Шкварка выносит воздушку и собирается идти на Выставку, но я двигаю в сторону парка:

— Идем. Есть идея получше.

Возле мусорников бабушка Вовы Шмата вечно высыпает куски засохшего хлеба — для птиц. Я поднимаю несколько и кладу в карман. Шкварка с недоумением наблюдает за этим, но молчит. Пытается сообразить. Тут любой догадался бы, у кого есть мозги, но Шкварка к таковым не относится.

Мы спускаемся к озерам по короткой крутой тропинке, которая зимой раскатывается множеством санок в чистый лед. В детстве мы называли ее Кумпол.

Первое озеро. По аллеям вокруг бродят мамаши с детьми, скрипят колеса колясок. Лавочки засижены старушками, кое-где в камышах стоят рыбаки.

Я иду к деревянной площадке, настеленной над бетонным колодцем, через который вода попадает в следующее озеро. Оттуда высматриваю уток. Их бурые тельца бороздят блестящее зеркало пруда, как радиоуправляемые модели.

Я швыряю в воду хлеб, и утки направляются ко мне, оставляя за собой следы дрожащей воды, как крохотные суденышки.

— Чувак… — говорит Шкварка, начиная понимать, что я задумал.

Утки уже совсем рядом. Клюют хлеб, крякают.

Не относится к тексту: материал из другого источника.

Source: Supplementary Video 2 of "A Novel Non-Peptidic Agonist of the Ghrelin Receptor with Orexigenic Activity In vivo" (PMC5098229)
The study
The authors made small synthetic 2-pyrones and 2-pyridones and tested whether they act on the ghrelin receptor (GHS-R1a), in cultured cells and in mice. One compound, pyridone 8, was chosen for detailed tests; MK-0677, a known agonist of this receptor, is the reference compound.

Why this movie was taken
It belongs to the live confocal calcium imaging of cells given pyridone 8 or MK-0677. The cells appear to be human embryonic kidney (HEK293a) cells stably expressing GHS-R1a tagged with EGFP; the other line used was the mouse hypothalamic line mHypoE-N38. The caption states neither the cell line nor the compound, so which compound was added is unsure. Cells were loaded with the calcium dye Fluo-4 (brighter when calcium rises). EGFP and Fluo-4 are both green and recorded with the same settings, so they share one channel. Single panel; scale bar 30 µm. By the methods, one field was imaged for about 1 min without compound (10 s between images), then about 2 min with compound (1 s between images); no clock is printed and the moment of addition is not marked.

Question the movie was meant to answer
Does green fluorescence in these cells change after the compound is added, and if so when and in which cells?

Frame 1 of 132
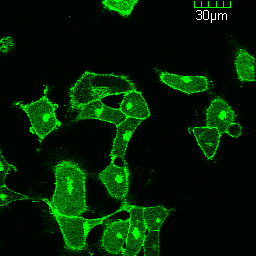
These cells are probably HEK293a cells carrying the ghrelin receptor GHS-R1a tagged with EGFP, because their plasma membranes stand out as bright outlines, sharpest where neighbours touch. Most also hold one compact bright body inside the cell, probably receptor in the Golgi or in recycling endosomes near the nucleus. In other work GHS-R1a signals and internalises even without ligand, so an internal pool is expected, although trapped dye could contribute.

The dimmer, even signal filling most cell bodies probably comes largely from Fluo-4, with some intracellular EGFP. One large cell at the top of the central cluster has a dark interior but a clear membrane outline, which suggests that it took up little dye or has low calcium.

When an agonist binds, GHS-R1a normally activates Gq and phospholipase C. The resulting IP3 opens calcium channels in the endoplasmic reticulum, and cytosolic calcium rises within seconds until pumps clear it. The experiment asks whether the added compound triggers this, which should brighten the cell interiors while the EGFP outlines stay nearly constant.

By the methods, this frame precedes addition. No cell interior outshines its own membrane, consistent with resting calcium, but one frame cannot give the calcium level or exclude spontaneous activity.

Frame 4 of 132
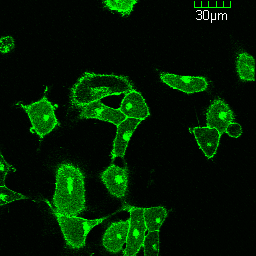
The cells remain at rest: no cell interior brightens relative to its membrane, so there is no sign that the receptor is driving a calcium release. By the methods, these frames fall in the roughly 10 s per image baseline, about 30 s in all. Any constitutive GHS-R1a signalling is therefore too weak, or too well balanced by calcium pumps, to show here, although a brief spike between images could be missed.

The receptor-bearing membranes and most of the compact internal bodies stay in place, which fits a stable pool near the nucleus. The thin extensions of the isolated cell and the strand bridging the lower cells fade, while several cell outlines narrow slightly. Because this happens across the field, the focal plane has probably drifted upward, away from the flat cell bases, rather than the cells retracting. The same drift probably explains the bright body now visible in the lowest cell of the bottom cluster, so it need not be newly internalised receptor.

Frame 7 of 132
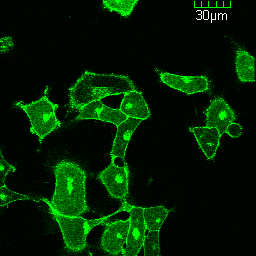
The cells are still at rest. The cytoplasm does not brighten in any consistent way across the field, so nothing yet suggests that GHS-R1a has triggered IP3-driven calcium release.

The largest change is an abrupt one at the latest image. The thin processes of the isolated cell, the strand between the lower cells and the membrane contacts around the small gap in the central chain all reappear together, and many cells show broader, sharper bases. Cells could not regrow all these structures at once within a single image interval, so the focus has most likely moved back toward the cell bases, to about the level of frame 1. The bright body in the lowest cell of the bottom cluster fades again, which supports the earlier view that it was not newly internalised receptor.

Six images at 10 s would fill a one-minute baseline, so refocusing or handling could explain the jump. Nothing in the cells shows whether any compound has been added, and a response could still be seconds away.

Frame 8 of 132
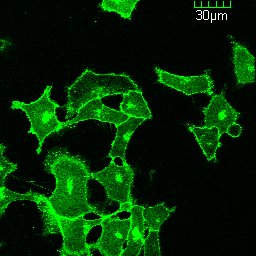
The cells still show no calcium response. Interiors shift in both directions at once: several flat cells brighten modestly, including the large top cell, the tall bottom cell and the chain cells bordering the larger gap, while others stay level or dim. A receptor-driven release would not lower some cells while raising others in step with their margins, so this is no sign that GHS-R1a is driving calcium.

What appears instead is the adherent footprint of the cells. The large cell left of the central chain shows a ruffled, granular lamella, the isolated cell joins its neighbour through a broad process, and fine fibres, probably retraction fibres or filopodia, lie near the left edge. These thin sheets hold little cytosol, so their signal is probably mostly receptor-EGFP in the membrane. Receptor activation can remodel actin in some cells, but spreading this far, in nearly every cell within one image interval, is implausible; the focal plane has probably moved closer to the glass, which also brings more membrane EGFP into the signal from flat cells.

Several perinuclear bodies look smaller or fainter, as expected if they lie above this plane, so receptor redistribution need not be involved.

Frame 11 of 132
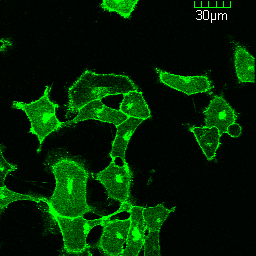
The cells still show no calcium response. Their interiors stay near the level at frame 8 or slip below it, and no cell flashes or passes a wave to its neighbours, so if the compound is already present, GHS-R1a has not yet driven a visible IP3-dependent release.

The cells' thin adherent margins fade step by step from frame 8 to 11. The ruffled lamella of the large cell, the sheet beside the lower-left junction and the broad process of the isolated cell all dim, while the cell bodies behind them keep their outlines. Gq-coupled receptors can drive actomyosin contraction in other cells, but here the fading spans unconnected cells and comes without a calcium rise. The focal plane has more likely moved back up from the glass. Several perinuclear bodies look more compact or brighter, as expected if they lie higher in the cell, so this is not evidence of receptor internalisation.

Because focus is still shifting, none of these images yet gives a stable resting level against which to judge a later calcium rise.

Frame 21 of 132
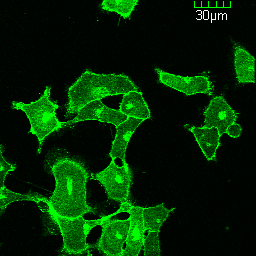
A cytosolic calcium rise begins here, after cells stayed at rest through frame 19. The large cell at the top of the central chain responds first: from frame 20 it fills from its perinuclear region to its edges, about three quarters above its resting signal by frame 21, while its receptor-EGFP outline barely changes. The small round body beside the triangular cell doubles. The oval and tall cells of the bottom cluster, the upper left-edge cell, the chain cell just above the small gap and the elongated upper-right cell gain roughly 15 to 25%, and the isolated cell, the triangular cell and the central cell below the small gap about 10%. The two chain cells bordering the larger gap do not change. Interior brightening inside steady membranes is what Fluo-4 would report if GHS-R1a had started IP3-driven release from the endoplasmic reticulum.

Focus is unlikely to be the cause. It jumped once more toward the glass at frame 13, without a calcium response, and then settled. The cells also change much less per image from there, so the 1 s series probably starts at frame 13.

Loose fragments beside the chain and at the left margin both vanish between frames 19 and 20, so fluid has moved. Compound may therefore reach the cells near frame 20, only a second or so before the first rise.

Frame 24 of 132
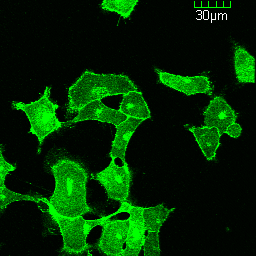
The cytosolic calcium rise persists and spreads to nearly every cell within about four images, probably about 4 s, which makes a real response, probably GHS-R1a driving IP3-dependent release, more likely than the flicker frame 21 could not exclude. The left-edge cell has doubled its resting signal, and the oval, tall and lower-left cells of the bottom group, the chain cell just above the small gap and the central cell below it stand roughly 45 to 60% above rest. The isolated cell, the large cell left of the chain and the two upper-right cells have gained more than a third. Their interiors gain on their perinuclear bodies, which stand out less, while membrane outlines hold steady, so a focus shift explains this poorly.

The response is uneven. The large top cell reaches its peak near frame 23, the triangular cell is still climbing, and the two chain cells bordering the larger gap barely change although their neighbour in the chain responds clearly. Responders include cells without visible contacts and start almost together, so a shared stimulus in the medium fits better than a wave passed between neighbours. Differences in receptor number, store filling or dye loading could set each cell's timing and size. Spontaneous activity remains possible, since the moment of addition is unmarked.

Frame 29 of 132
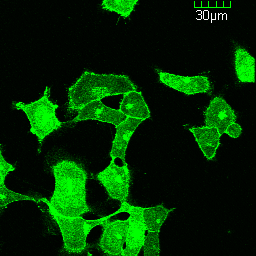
The calcium response deepens, and the large cell left of the chain becomes one of its strongest responders, going from about a third above its resting signal at frame 24 to more than four fifths above it. Fluo-4 signal climbs through its whole interior over about five images, probably around 5 s, until cytosol nearly matches the perinuclear body and masks it. The rise is graded, with no resolved wave front, which would fit IP3 accumulating until many endoplasmic reticulum channels open together; a fast wave could still be missed.

The isolated cell, the tall bottom cell, the triangular cell and the cell at the far upper right also keep rising, while the central cell below the gap nears a plateau. The chain cell just above that gap is now about 70% above rest, yet the two cells it touches, bordering the larger gap, change little, so responsiveness differs between touching neighbours. The large top cell and the small round body beside the triangular cell are already slipping from their peaks.

Cell edges turn jagged only at frame 27, so the dish probably shook during that scan, perhaps from handling. The rise was already under way, so this disturbance did not start it. Dimming of thin margins suggests minor focus drift, but that cannot easily explain such selective brightening.

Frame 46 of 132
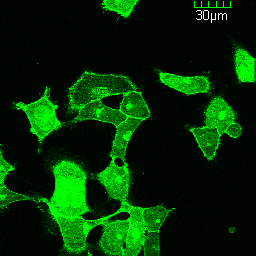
The calcium response has stopped rising together, and the cells now run on separate clocks. The large cell left of the chain keeps climbing until about frame 37 to 40, then holds. Its centre is saturated, so its true peak cannot be read. The rounded cell above the triangular cell fills in late, from about one and a half times to twice its resting signal. Meanwhile the earliest responders lead the decline: the large top cell has lost about half of its rise, the small round body beside the triangular cell is darkening, and the tall bottom cell fades so that its perinuclear body stands out again. The isolated cell and the central cell below the gap slip only slightly.

Decline in some cells while another rises argues against bleaching or focus drift as the main cause. Pumps such as SERCA and PMCA are probably overtaking release as stores empty or IP3 falls. Sustained cells may still be releasing calcium or drawing on store-operated entry. At roughly 1 s per image this spans about 17 s.

Receptor-EGFP outlines stay steady, so no gross internalisation is visible. The two chain cells bordering the larger gap remain largely unresponsive, whereas the chain cell just above the small gap stays raised.

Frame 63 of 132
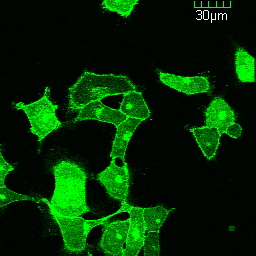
The calcium response has moved into slow recovery, and the strongest responder now joins it. The large cell left of the chain loses part of the saturation through its centre over roughly 17 s and turns grainy, so calcium is probably falling from a peak that the recording had clipped. The tall bottom cell and the central cell below the gap decline further, the small round body and the large top cell continue to darken, and the isolated cell and the two upper-right cells dim slightly. The rounded cell above the triangular cell is the exception: it completes its late rise and reaches its highest level, about twice rest, near frame 58. No new cell fires and none oscillates.

Clearance by SERCA and PMCA probably exceeds release and entry by only a little, because the decline is gradual and many responders remain well filled. Receptor desensitisation may be lowering IP3, but the frames cannot show this. The two unresponsive chain cells and the receptor-EGFP outlines change little, so bleaching is probably a minor contributor. Perinuclear bodies stand out more chiefly because the cytosol around them dims, so they are not evidence of newly internalised receptor.

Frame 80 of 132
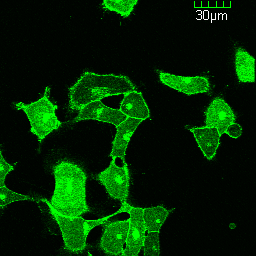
The cells continue their slow calcium recovery, without a second release. The large cell left of the chain falls clearly: over about 17 s its cytosol dims gradually, leaving a compact bright core that probably marks the perinuclear body its calcium signal had masked. The tall bottom cell and the large top cell are back near their resting signal. The isolated cell and the two upper-right cells decline slightly, yet stay well filled, as does the late-filling rounded cell. This long tail fits SERCA and PMCA clearance only modestly outpacing residual release or store-operated entry. Dye buffering could also slow the apparent decay. The two unresponsive chain cells now lie roughly 5 to 15% below their own resting signal, so focus drift or bleaching adds a little to the fall.

The small round body beside the triangular cell is dark inside again, while its membrane rim remains. It has dimmed smoothly ever since its early peak, and its rim has barely faded, so falling calcium in a small compartment explains this better than a change of focus.

Receptor-EGFP outlines and perinuclear bodies keep their positions, so gross internalisation is still not visible.

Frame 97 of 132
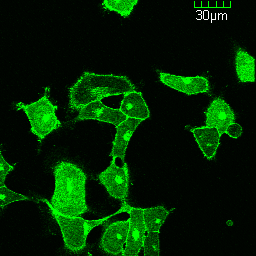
The cells are still clearing calcium slowly, with no second release, oscillation or newly recruited cell over roughly 17 s. The large cell left of the chain again loses the most: its cytosol dims in small steps while its elongated bright core stays put and stands out more, which supports reading that core as perinuclear receptor or membrane rather than a local calcium hotspot. The isolated cell, the elongated upper-right cell and the central cell below the gap dim slightly, the large top cell's interior looks a little darker, and the small round body continues its smooth return toward rest.

The strongest responder remains about 60% above rest and the late-filling rounded cell nearly twice rest, so residual release or store-operated entry probably still offsets much of the SERCA and PMCA clearance. Part of the fall is not calcium, however: the two unresponsive chain cells are now roughly 10 to 20% below their own resting signal and thin margins have faded, as expected if the focal plane is slowly rising from the glass, with some bleaching. Receptor-EGFP outlines persist, without visible gross internalisation.

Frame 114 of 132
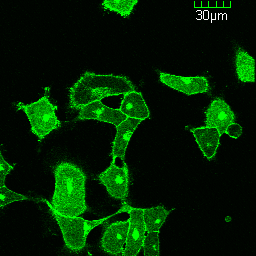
The cells are still slowly clearing calcium, and the strongest responder is now dim enough for its receptor-EGFP to show again. In the large cell left of the chain, the cytosol loses signal in small steps over roughly 17 s, to about 40% above rest. Its elongated core stays bright and in place, and a thin membrane rim begins to stand out along its upper end and sides. Bleaching of EGFP would tend to fade rim and core along with the interior, so falling Fluo-4 signal explains this contrast better, although the two fluorophores can bleach at different rates.

Most other responders also slip by about a tenth of their resting signal, including the isolated cell, the left-edge cell, the far upper-right cell and the late-filling rounded cell, which still stays high. The two unresponsive chain cells fall only slightly more. No cell fires again, so SERCA and PMCA probably still only slightly outpace residual release or store-operated entry. The perinuclear bodies do not multiply or move, so receptor internalisation remains undetected, though they are saturated and small endosomes could escape notice at this resolution.

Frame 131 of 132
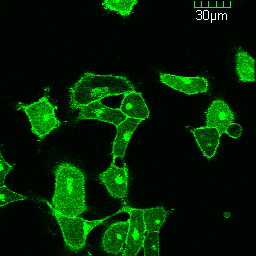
The cells reach nearly the end of the recording still recovering, without a second release. In the large cell left of the chain, cytosolic signal falls a little further over about 17 s, while the elongated core stays in place and the receptor-EGFP rim stands out a little more. The isolated cell also dims slightly, and the large top cell's interior darkens around its perinuclear region. The strand beside the isolated cell and the fringe of the rounded cell fade too. With thin margins gone, the field again looks like frames 1 to 6, so the focal plane has probably drifted back to that level and those frames are the fairest resting reference.

Against them, the two unresponsive chain cells are only some 5 to 10% lower, so bleaching is modest. The rounded cell is still about 60% above its early level, the far upper-right cell about 50%, the isolated cell about a third and the large left cell about a fifth. Clearance is therefore slow in some cells more than 100 s after the first rise, perhaps offset by store-operated entry.

Overall, the cells show one staggered, uneven calcium rise without visible receptor internalisation. That fits GHS-R1a agonism, but with neither the compound nor its addition marked and no receptor-blocked control here, this movie cannot prove it.

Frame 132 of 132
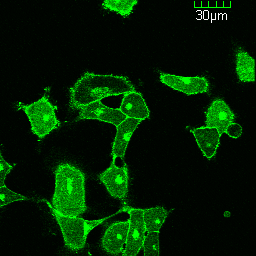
The cells do not visibly change over this last interval, probably about 1 s, so the recording ends with calcium still being cleared slowly. The large cell left of the chain keeps cytosolic signal around its perinuclear core, and small differences at its rim are no larger than those between other neighbouring images. No cell fires again, and the perinuclear bodies stay in place.

Because the rounded cell, the far upper-right cell, the isolated cell and the large left cell have not returned to their early levels, the movie does not show how long the response lasts, or whether residual release, store-operated entry or slow pumping sustains it.

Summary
GHS-R1a normally couples to Gq: phospholipase C makes IP3, the endoplasmic reticulum releases calcium, and Fluo-4 brightens the cytosol. Receptor-EGFP instead outlines membranes and probably a perinuclear pool. At rest (frames 1 to 19), the cells changed mainly through focus shifts, at frames 7 to 8 and again at 13. The slower change per image from frame 13, with 120 images (2 min) left, suggests that the 1 s series starts there. Calcium rose first in the large top cell at frame 20, and nearly all responders had joined by frame 24. The large top cell peaked near frame 23 and the small round body near 25 to 26, most others near 26 to 39; the rounded cell above the triangular one peaked only near 58. The large cell left of the chain held its clipped maximum from about frames 37 to 46. Recovery, probably through SERCA and PMCA pumps, then continued for about 85 s. Part of the late dimming is focus drift: the final images match the focus of frames 1 to 6. Against those, the rounded cell ends about 60% raised, the far upper-right cell 50%, the isolated cell 30% and the large left cell 20%. No second release or gross receptor internalisation appeared, though perinuclear bodies are clipped.

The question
Partly answered. Fluorescence clearly rises after a quiet period: compare frame 19 with frame 29, with onset at frames 20 to 24. Almost every cell responds: the large left, isolated, left-edge, upper-right, triangular, rounded and large top cells, the chain cells just above and below the small gap, and the tall, oval and lower-left bottom cells. Only the two chain cells bordering the larger gap, and the bright cell at the top margin, barely change. Interiors brighten inside steady outlines while focus is stable, so Fluo-4 calcium explains this better than EGFP or focus. Addition is unmarked, but loose fragments vanish between frames 19 and 20, so compound probably arrived then, giving a delay of only about 1 to 4 s. Without vehicle or antagonist controls the movie cannot prove GHS-R1a activation; in related work, agonist candidates also gave a small rise in HEK293a cells lacking the transfected receptor (PMC6032407).

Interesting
Touching cells respond differently although all show receptor-EGFP outlines: one chain cell gains about 70% while the two it touches gain about 10 to 15% at most. Surface receptor alone may not set sensitivity; dye loading, Gq or store content could. I am confident of the difference, unsure of its cause. Test with a red ratiometric calcium indicator, per-cell surface receptor measurement, and ionomycin at the end to check dye responsiveness.

Timing differs: the large top cell loses half its rise by about frame 42 and the tall bottom cell by about 51, whereas the rounded cell fills late and stays high. Sustained entry, slower pumping or slower receptor desensitisation could explain this. I am fairly sure of the timing, less sure of levels because of clipping and focus drift. Test in calcium-free medium, with store-operated entry blockers, at lower gain and with locked focus.

The small round body beside the triangular cell rises about fourfold, peaks at frames 25 to 26 and decays smoothly inside a nearly steady rim. It is probably a bleb or small cell with its own calcium signal: the rounded cell it touches is still filling while it empties, so the two do not share one signal freely. I am fairly sure of the calcium reading, unsure what the body is. Test with z-stacks, a membrane dye and photobleaching to check cytosolic continuity.

Я поднимаю ствол, прицеливаюсь и стреляю. Первая пуля уходит в воду, вторая прошибает утку. Та громко крякает, бьет по воде крылом, кружится, оставляя за собой маслянистый кровавый след. Вода подо мной падает в черноту с монотонным гулом.

На берегу кричит девочка. Ее хватает за плечи мама и заставляет отвернуться. Смотрит на меня так, будто надеется, что гнилые доски подо мной сейчас проломятся и меня вместе с потоком воды унесет в темноту.

Я и сам не против.

Снова поднимаю ствол, но Шкварка хватает меня за руку:

— Перестань, чувак! Чего ты херню творишь!

Я оборачиваюсь и бью его в нос. Потом хватаю за плечи, подсекаю, швыряю на доски. Представляю, что я на татами.

Шкварка орет, схватившись за сломанный нос.

— Не говори мне, чтоб я перестал! — ору я ему и швыряю в воду пистолет. Переступаю через Шкварку, иду в лес, обхватываю голову руками и бормочу: — Не говори… Не говори мне, чтоб я перестал…


Мама в последнее время немного пришла в себя. Ест, спит, смотрит телевизор. Хотя насчет телевизора не уверен — судя по взгляду, она, скорее, смотрит сквозь него. Куда-то еще.